AJHA is always smaller than AEJMC and focuses precisely on history. I missed the chats in the halls, the adventures to shopping or historical sites, the meals with lively conversations, and the laughing with people I enjoy. Still, the online AJHA provided lots of opportunity for me to check in briefly using chat bubbles with friends and to hear the voices of many historians I admire.

I really enjoyed seeing my friends and colleagues at AJHA even virtually. I did not feel as isolated here in Toledo when I participated in the conferences and training workshops this summer. The papers introduced me to the current tides of historical thinking in our field. I noticed a lot of biography, which is not unusual. I liked the critiques of these journalism trailblazers’ support of racism through negative portrayals of people of color based on emotions and assumptions far more than facts. If we do not notice the mistakes we made in the past, we probably are condemned to repeat them.

Because I hosted four days of programming for the UToledo Banned Books Coalition on Zoom, Facebook, and YouTube in conjunction with the American Library Association’s Banned Books Week from Monday through Thursday of the week of the AJHA conference, I was exhausted and ready to relax by Friday morning. I liked seeing people I respect present lively papers, and I was grateful that the timing worked out so that I could fulfill my freedom of expression commitments and also attend the AJHA convention.

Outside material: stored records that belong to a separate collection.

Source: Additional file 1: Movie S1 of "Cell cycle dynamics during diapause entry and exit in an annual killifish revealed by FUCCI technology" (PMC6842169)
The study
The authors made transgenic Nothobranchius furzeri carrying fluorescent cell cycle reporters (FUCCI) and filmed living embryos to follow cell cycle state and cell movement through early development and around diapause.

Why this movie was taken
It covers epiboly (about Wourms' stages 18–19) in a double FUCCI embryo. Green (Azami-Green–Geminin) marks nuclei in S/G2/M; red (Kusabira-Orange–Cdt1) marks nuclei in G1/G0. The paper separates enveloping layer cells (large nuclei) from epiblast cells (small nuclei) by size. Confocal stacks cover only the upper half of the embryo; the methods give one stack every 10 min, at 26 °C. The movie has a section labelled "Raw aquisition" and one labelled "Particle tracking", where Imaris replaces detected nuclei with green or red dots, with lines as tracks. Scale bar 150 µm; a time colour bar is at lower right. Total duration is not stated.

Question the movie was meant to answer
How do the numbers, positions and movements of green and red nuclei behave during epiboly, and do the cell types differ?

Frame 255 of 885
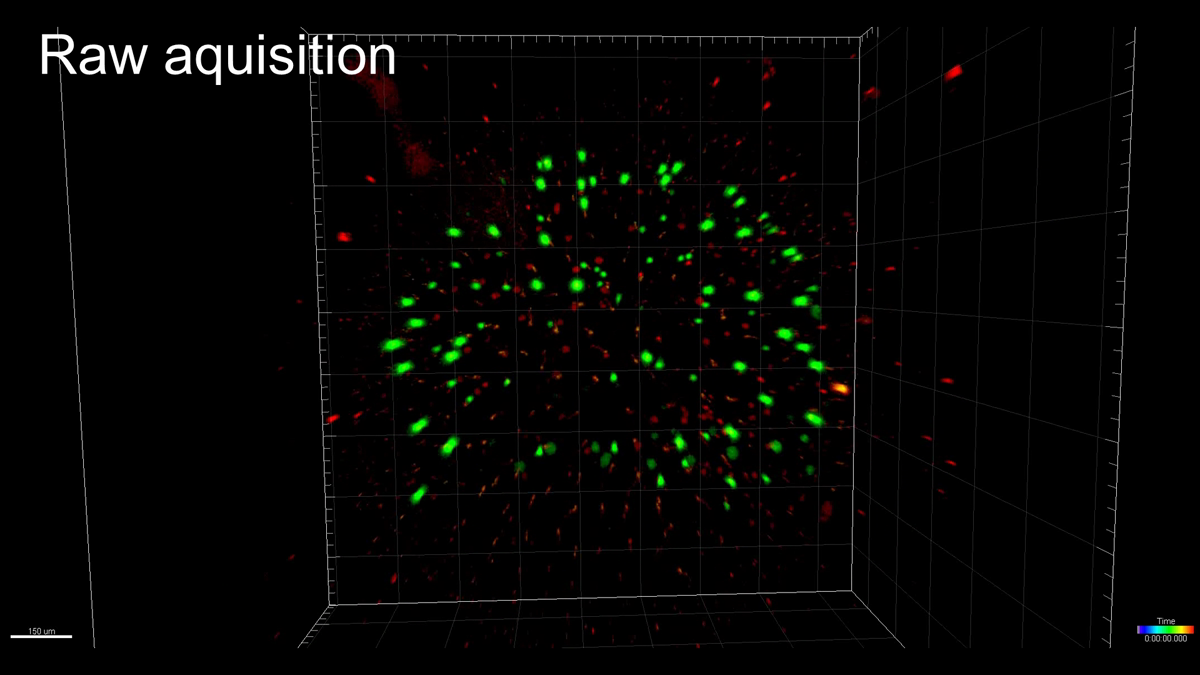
During epiboly the killifish embryo spreads its cells over a large yolk. Flat enveloping layer (EVL) cells form the outer epithelium, and epiblast cells lie beneath it. A yolk syncytial layer, known from other teleosts to help pull the sheet toward the vegetal pole, has no label of its own here. In annual killifish, deep cells are known to disperse during epiboly and form the axis only after reaggregating, so proliferation and migration can be watched before a body exists.

FUCCI reads out timed proteolysis: APC/C destroys Geminin from late mitosis through G1, while SCF-Skp2 removes Cdt1 once S phase begins. The experiment asks whether the two layers differ in cycle state and movement.

At clock zero, the embryo already holds a mixed population. Large, bright Geminin-positive nuclei, by size probably EVL, are widely spaced across the cap, as expected of broad, thin cells in S/G2/M. Between them lie smaller Geminin-positive nuclei and many small, fainter Cdt1 signals, consistent with epiblast cells split between cycling and G1/G0. Some Cdt1-channel specks, and the diffuse patches beyond the cap, may be autofluorescence rather than nuclei. One frame cannot show migration, division or how far epiboly has advanced.

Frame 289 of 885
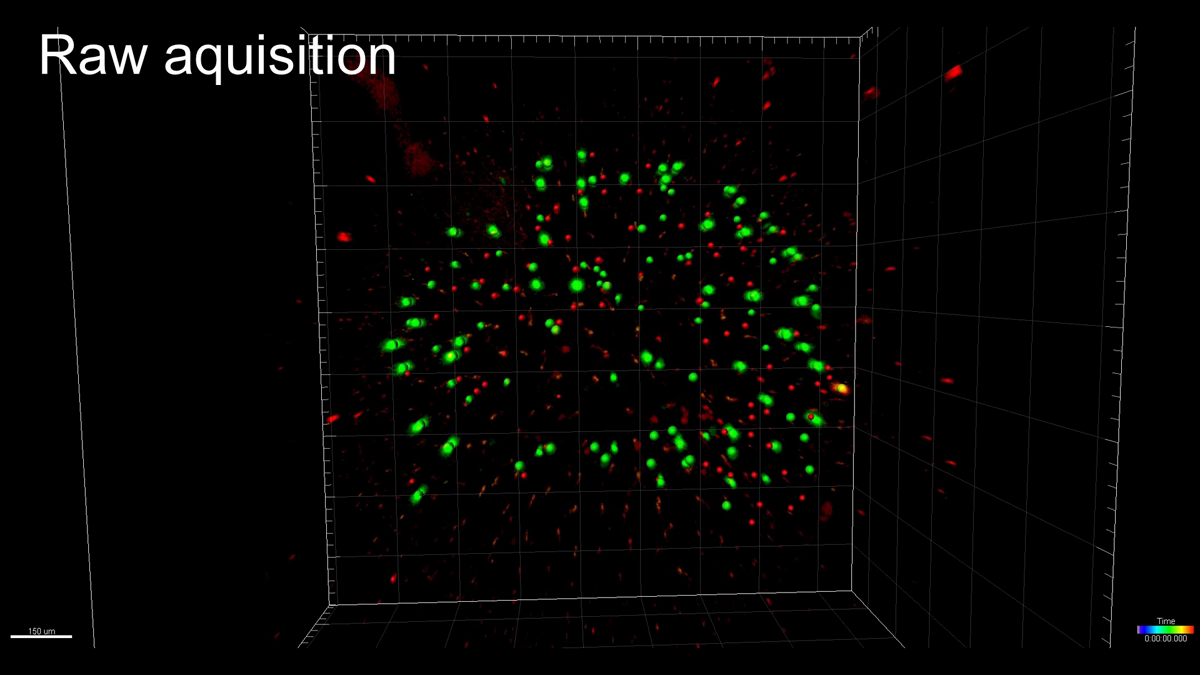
The embryo has not advanced: the clock still reads zero, and the nuclei hold their positions and brightness. The sudden gain in crisp, round signals comes from Imaris dots laid over detected nuclei, so it is not a burst of Geminin or Cdt1 accumulation, nor of division.

The dots do sharpen the starting census. Many mark small, rounded Cdt1-positive nuclei scattered among the Geminin-positive ones, supporting a cap where G1/G0 and S/G2/M cells intermingle. Most thin streaks in the Cdt1 channel, and the bright specks outside the cap, get no dot, which strengthens the suspicion that they are not nuclei.

Dim Geminin-positive nuclei toward one margin also receive full-strength dots. They could be in early S phase, with little Geminin accumulated, or simply deeper in the tissue. Geminin dots vary in size, whereas Cdt1 dots are nearly all small, as expected if EVL nuclei are mainly Geminin-positive and epiblast nuclei occur in both states. Because the dots hide the signal beneath them, nuclear size in the raw signal remains the better guide to EVL versus epiblast.

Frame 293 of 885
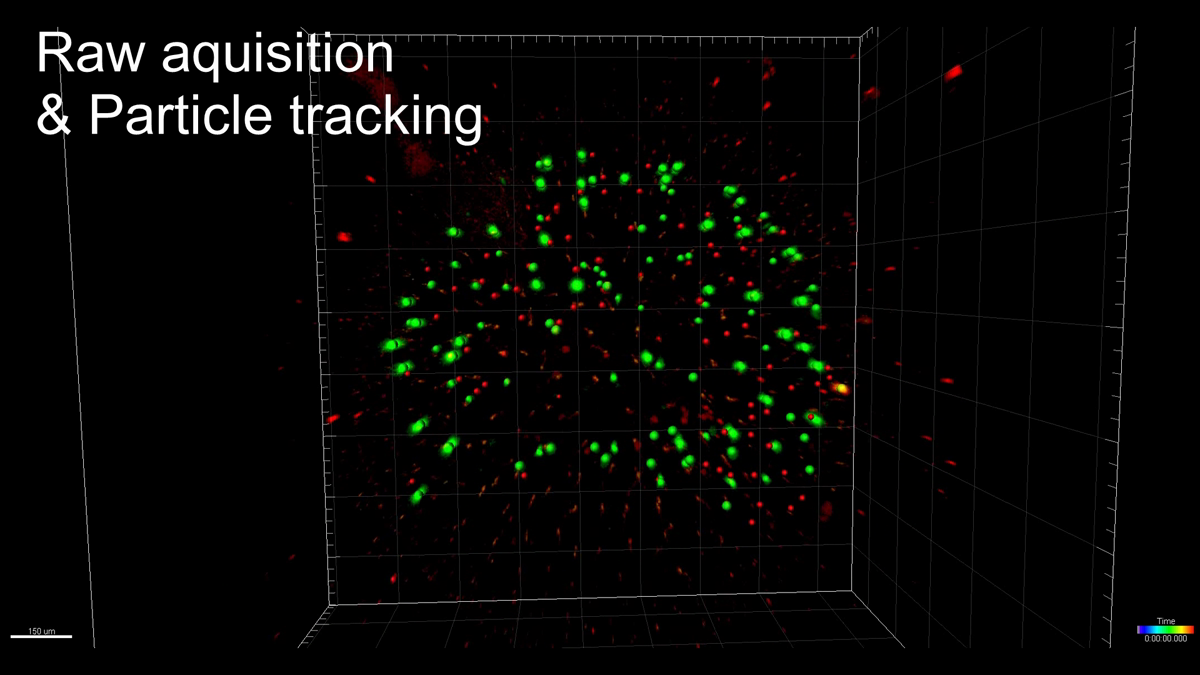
The embryo has not moved on: the clock still reads zero, and no nucleus shifts, divides or changes reporter. Only the caption changes, confirming that raw signal and tracking dots are now shown together, so this interval says nothing about migration or cycle speed.

The overlay does bear on the two layers. Along the flank of the cap, some Geminin-positive nuclei spill well beyond their dots, as expected of large EVL nuclei, while smaller neighbours are almost covered, as expected of epiblast. Part of that spill is probably axial blur, so the size difference supports the assignment without proving it.

One large Geminin-positive nucleus on this flank has a mixed-signal centre. It could be a cell at the G1/S transition, where Geminin rises before Cdt1 is fully degraded, but a Cdt1-positive nucleus lying above or below it would look the same.

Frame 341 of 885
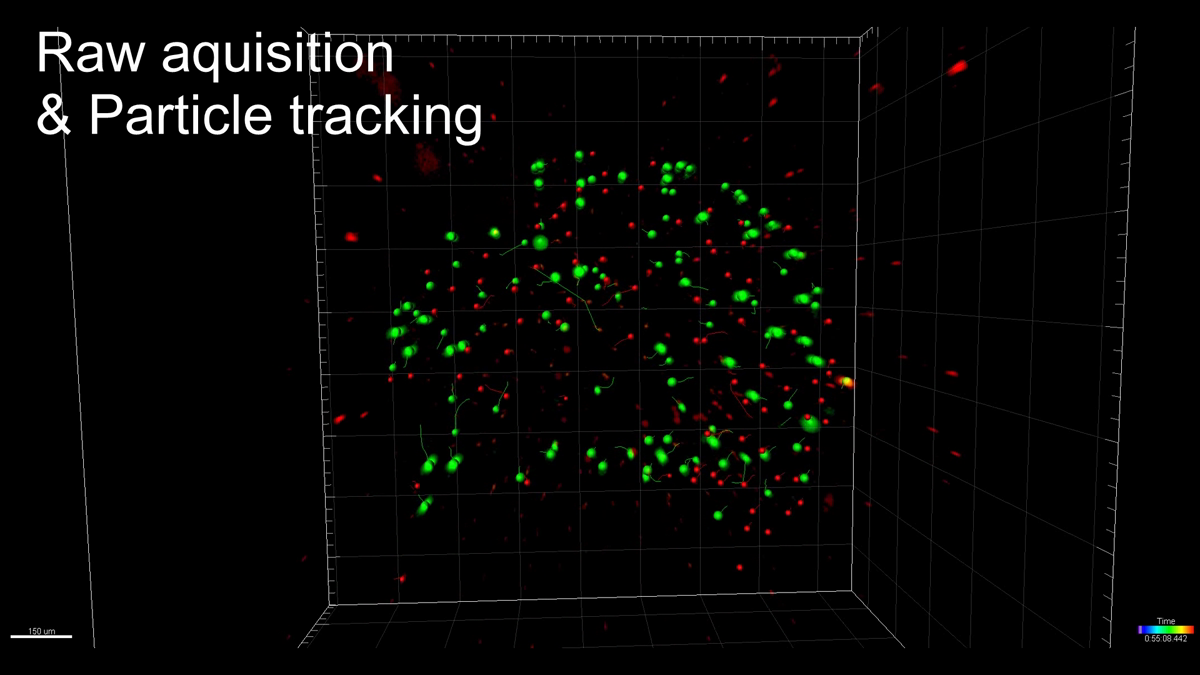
Migration now becomes measurable: over about 55 min, epiblast cells and some EVL cells move while the cap keeps its overall outline. Small nuclei of both cycle states leave short, often curved tracks in differing directions, consistent with deep cells wandering individually; neither S/G2/M nor G1/G0 appears to immobilise them. Large Geminin-positive nuclei near the cap's crest move little, whereas two on one lower flank shift roughly 90 µm toward the margin behind a slower leader, as expected if the EVL is drawn along as a connected sheet. The longest kinked track is probably a linking error.

Two large Geminin-positive nuclei, one near the crest and one on the flank opposite the stream, become round, diffuse and about 40 µm across within one imaging step, then stay so for about 45 min. Geminin released through a rounded cell at nuclear envelope breakdown would look like this, although mitosis would be slow, no daughters appear, and rounding before extrusion is possible. A small Cdt1-positive nucleus slides to the edge of the second one, so those signals came from separate cells. Most thin Cdt1-channel streaks vanish, further evidence that they were not G1/G0 nuclei.

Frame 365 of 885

Next, in November, I went to the Symposium on the Nineteenth Century Press, the Civil War, and Free Expression. Once again, I heard colleagues present their findings and liked the sense of fellowship that I felt despite the barriers virtual conferences impose. The Symposium welcomes research ventures that push historical inquiry in new directions and raise questions that often result from interdisciplinary study or international inquiry.

The virtual conferences also let me share in honoring those who won awards at all of the conferences. I liked watching them get recognition for their hard work.

Going to virtual conferences allows one to pop in and out of sessions quite easily, although I tended to go to stuff until each day ended. I found opportunities to do some paperwork with the split screen on my computer, and so multi-tasking is also an option. However, I limited my paperwork to things that do not interfere with my ability to monitor and then deeply listen when necessary.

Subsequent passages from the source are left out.